■ **INSTRUCTIONS FOR THE TASK**
Please retype the data below line for line and leave out every picture.

■ **DATA LISTING**

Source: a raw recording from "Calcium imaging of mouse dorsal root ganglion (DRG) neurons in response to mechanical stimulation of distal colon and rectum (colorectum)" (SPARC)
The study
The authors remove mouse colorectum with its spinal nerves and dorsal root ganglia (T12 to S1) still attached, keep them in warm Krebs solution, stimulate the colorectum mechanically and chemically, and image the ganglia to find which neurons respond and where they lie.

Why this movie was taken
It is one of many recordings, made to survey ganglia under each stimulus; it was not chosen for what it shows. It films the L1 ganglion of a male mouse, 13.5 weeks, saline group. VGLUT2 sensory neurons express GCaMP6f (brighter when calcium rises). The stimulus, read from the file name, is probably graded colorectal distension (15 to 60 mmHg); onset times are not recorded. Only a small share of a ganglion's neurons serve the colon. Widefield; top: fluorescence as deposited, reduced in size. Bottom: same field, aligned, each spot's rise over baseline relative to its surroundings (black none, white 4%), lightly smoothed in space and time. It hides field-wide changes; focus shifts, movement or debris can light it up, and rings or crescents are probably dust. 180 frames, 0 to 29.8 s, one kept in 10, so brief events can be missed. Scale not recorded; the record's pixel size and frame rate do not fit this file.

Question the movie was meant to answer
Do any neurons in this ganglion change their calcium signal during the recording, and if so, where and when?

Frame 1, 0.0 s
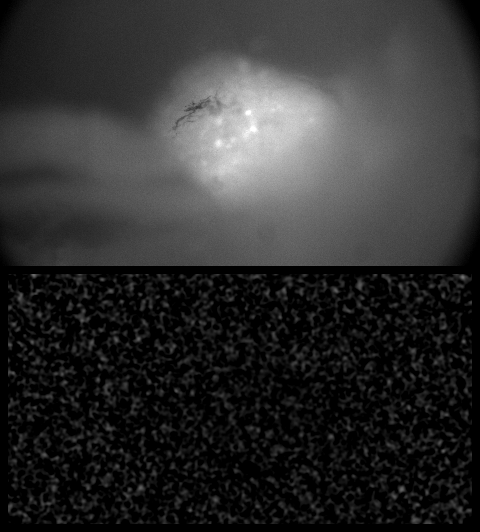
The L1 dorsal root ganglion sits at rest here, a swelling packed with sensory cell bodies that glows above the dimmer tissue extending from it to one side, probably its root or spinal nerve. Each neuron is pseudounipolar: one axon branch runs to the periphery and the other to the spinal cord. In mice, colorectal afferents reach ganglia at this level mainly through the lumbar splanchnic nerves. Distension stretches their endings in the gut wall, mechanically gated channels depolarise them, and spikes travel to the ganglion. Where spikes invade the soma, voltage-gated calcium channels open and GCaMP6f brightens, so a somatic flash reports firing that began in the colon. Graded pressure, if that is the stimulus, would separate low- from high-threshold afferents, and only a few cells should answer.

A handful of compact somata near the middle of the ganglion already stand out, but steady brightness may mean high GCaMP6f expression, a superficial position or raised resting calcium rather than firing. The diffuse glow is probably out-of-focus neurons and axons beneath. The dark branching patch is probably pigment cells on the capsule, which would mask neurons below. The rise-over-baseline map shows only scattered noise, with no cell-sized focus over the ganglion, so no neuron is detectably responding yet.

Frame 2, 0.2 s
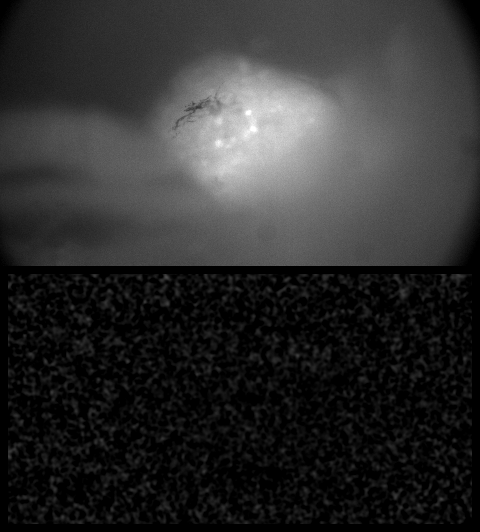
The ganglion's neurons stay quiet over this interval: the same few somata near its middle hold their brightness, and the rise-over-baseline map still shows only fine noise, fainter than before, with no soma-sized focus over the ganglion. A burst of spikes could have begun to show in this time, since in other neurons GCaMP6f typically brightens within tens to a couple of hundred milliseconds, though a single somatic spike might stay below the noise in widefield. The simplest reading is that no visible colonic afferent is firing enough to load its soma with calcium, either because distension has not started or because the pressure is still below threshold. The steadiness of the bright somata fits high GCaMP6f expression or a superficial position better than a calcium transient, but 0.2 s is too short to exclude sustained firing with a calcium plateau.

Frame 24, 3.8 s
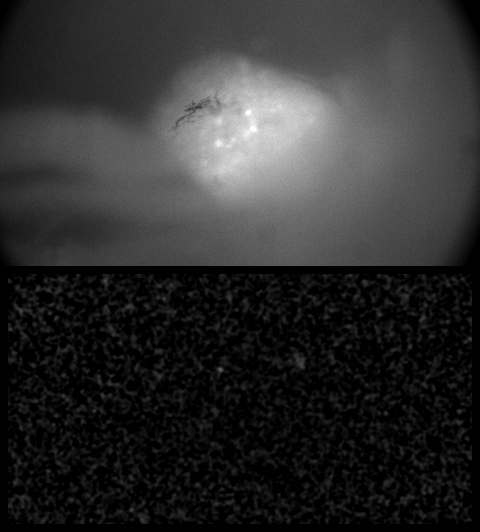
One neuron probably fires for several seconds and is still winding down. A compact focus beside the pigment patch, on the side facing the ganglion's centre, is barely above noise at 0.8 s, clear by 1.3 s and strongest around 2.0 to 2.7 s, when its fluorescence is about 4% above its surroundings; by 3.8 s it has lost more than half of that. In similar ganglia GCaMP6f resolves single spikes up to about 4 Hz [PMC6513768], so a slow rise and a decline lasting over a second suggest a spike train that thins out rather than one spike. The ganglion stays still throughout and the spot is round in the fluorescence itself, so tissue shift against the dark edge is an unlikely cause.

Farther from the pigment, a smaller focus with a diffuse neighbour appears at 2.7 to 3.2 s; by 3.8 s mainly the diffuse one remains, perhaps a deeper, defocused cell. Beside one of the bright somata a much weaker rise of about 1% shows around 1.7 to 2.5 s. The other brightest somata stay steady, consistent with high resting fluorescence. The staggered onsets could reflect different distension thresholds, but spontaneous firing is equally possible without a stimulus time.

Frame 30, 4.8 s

■ **FINAL ANSWER**
Source: a raw recording from "Calcium imaging of mouse dorsal root ganglion (DRG) neurons in response to mechanical stimulation of distal colon and rectum (colorectum)" (SPARC)
The study
The authors remove mouse colorectum with its spinal nerves and dorsal root ganglia (T12 to S1) still attached, keep them in warm Krebs solution, stimulate the colorectum mechanically and chemically, and image the ganglia to find which neurons respond and where they lie.

Why this movie was taken
It is one of many recordings, made to survey ganglia under each stimulus; it was not chosen for what it shows. It films the L1 ganglion of a male mouse, 13.5 weeks, saline group. VGLUT2 sensory neurons express GCaMP6f (brighter when calcium rises). The stimulus, read from the file name, is probably graded colorectal distension (15 to 60 mmHg); onset times are not recorded. Only a small share of a ganglion's neurons serve the colon. Widefield; top: fluorescence as deposited, reduced in size. Bottom: same field, aligned, each spot's rise over baseline relative to its surroundings (black none, white 4%), lightly smoothed in space and time. It hides field-wide changes; focus shifts, movement or debris can light it up, and rings or crescents are probably dust. 180 frames, 0 to 29.8 s, one kept in 10, so brief events can be missed. Scale not recorded; the record's pixel size and frame rate do not fit this file.

Question the movie was meant to answer
Do any neurons in this ganglion change their calcium signal during the recording, and if so, where and when?

Frame 1, 0.0 s
The L1 dorsal root ganglion sits at rest here, a swelling packed with sensory cell bodies that glows above the dimmer tissue extending from it to one side, probably its root or spinal nerve. Each neuron is pseudounipolar: one axon branch runs to the periphery and the other to the spinal cord. In mice, colorectal afferents reach ganglia at this level mainly through the lumbar splanchnic nerves. Distension stretches their endings in the gut wall, mechanically gated channels depolarise them, and spikes travel to the ganglion. Where spikes invade the soma, voltage-gated calcium channels open and GCaMP6f brightens, so a somatic flash reports firing that began in the colon. Graded pressure, if that is the stimulus, would separate low- from high-threshold afferents, and only a few cells should answer.

A handful of compact somata near the middle of the ganglion already stand out, but steady brightness may mean high GCaMP6f expression, a superficial position or raised resting calcium rather than firing. The diffuse glow is probably out-of-focus neurons and axons beneath. The dark branching patch is probably pigment cells on the capsule, which would mask neurons below. The rise-over-baseline map shows only scattered noise, with no cell-sized focus over the ganglion, so no neuron is detectably responding yet.

Frame 2, 0.2 s
The ganglion's neurons stay quiet over this interval: the same few somata near its middle hold their brightness, and the rise-over-baseline map still shows only fine noise, fainter than before, with no soma-sized focus over the ganglion. A burst of spikes could have begun to show in this time, since in other neurons GCaMP6f typically brightens within tens to a couple of hundred milliseconds, though a single somatic spike might stay below the noise in widefield. The simplest reading is that no visible colonic afferent is firing enough to load its soma with calcium, either because distension has not started or because the pressure is still below threshold. The steadiness of the bright somata fits high GCaMP6f expression or a superficial position better than a calcium transient, but 0.2 s is too short to exclude sustained firing with a calcium plateau.

Frame 24, 3.8 s
One neuron probably fires for several seconds and is still winding down. A compact focus beside the pigment patch, on the side facing the ganglion's centre, is barely above noise at 0.8 s, clear by 1.3 s and strongest around 2.0 to 2.7 s, when its fluorescence is about 4% above its surroundings; by 3.8 s it has lost more than half of that. In similar ganglia GCaMP6f resolves single spikes up to about 4 Hz [PMC6513768], so a slow rise and a decline lasting over a second suggest a spike train that thins out rather than one spike. The ganglion stays still throughout and the spot is round in the fluorescence itself, so tissue shift against the dark edge is an unlikely cause.

Farther from the pigment, a smaller focus with a diffuse neighbour appears at 2.7 to 3.2 s; by 3.8 s mainly the diffuse one remains, perhaps a deeper, defocused cell. Beside one of the bright somata a much weaker rise of about 1% shows around 1.7 to 2.5 s. The other brightest somata stay steady, consistent with high resting fluorescence. The staggered onsets could reflect different distension thresholds, but spontaneous firing is equally possible without a stimulus time.

Frame 30, 4.8 s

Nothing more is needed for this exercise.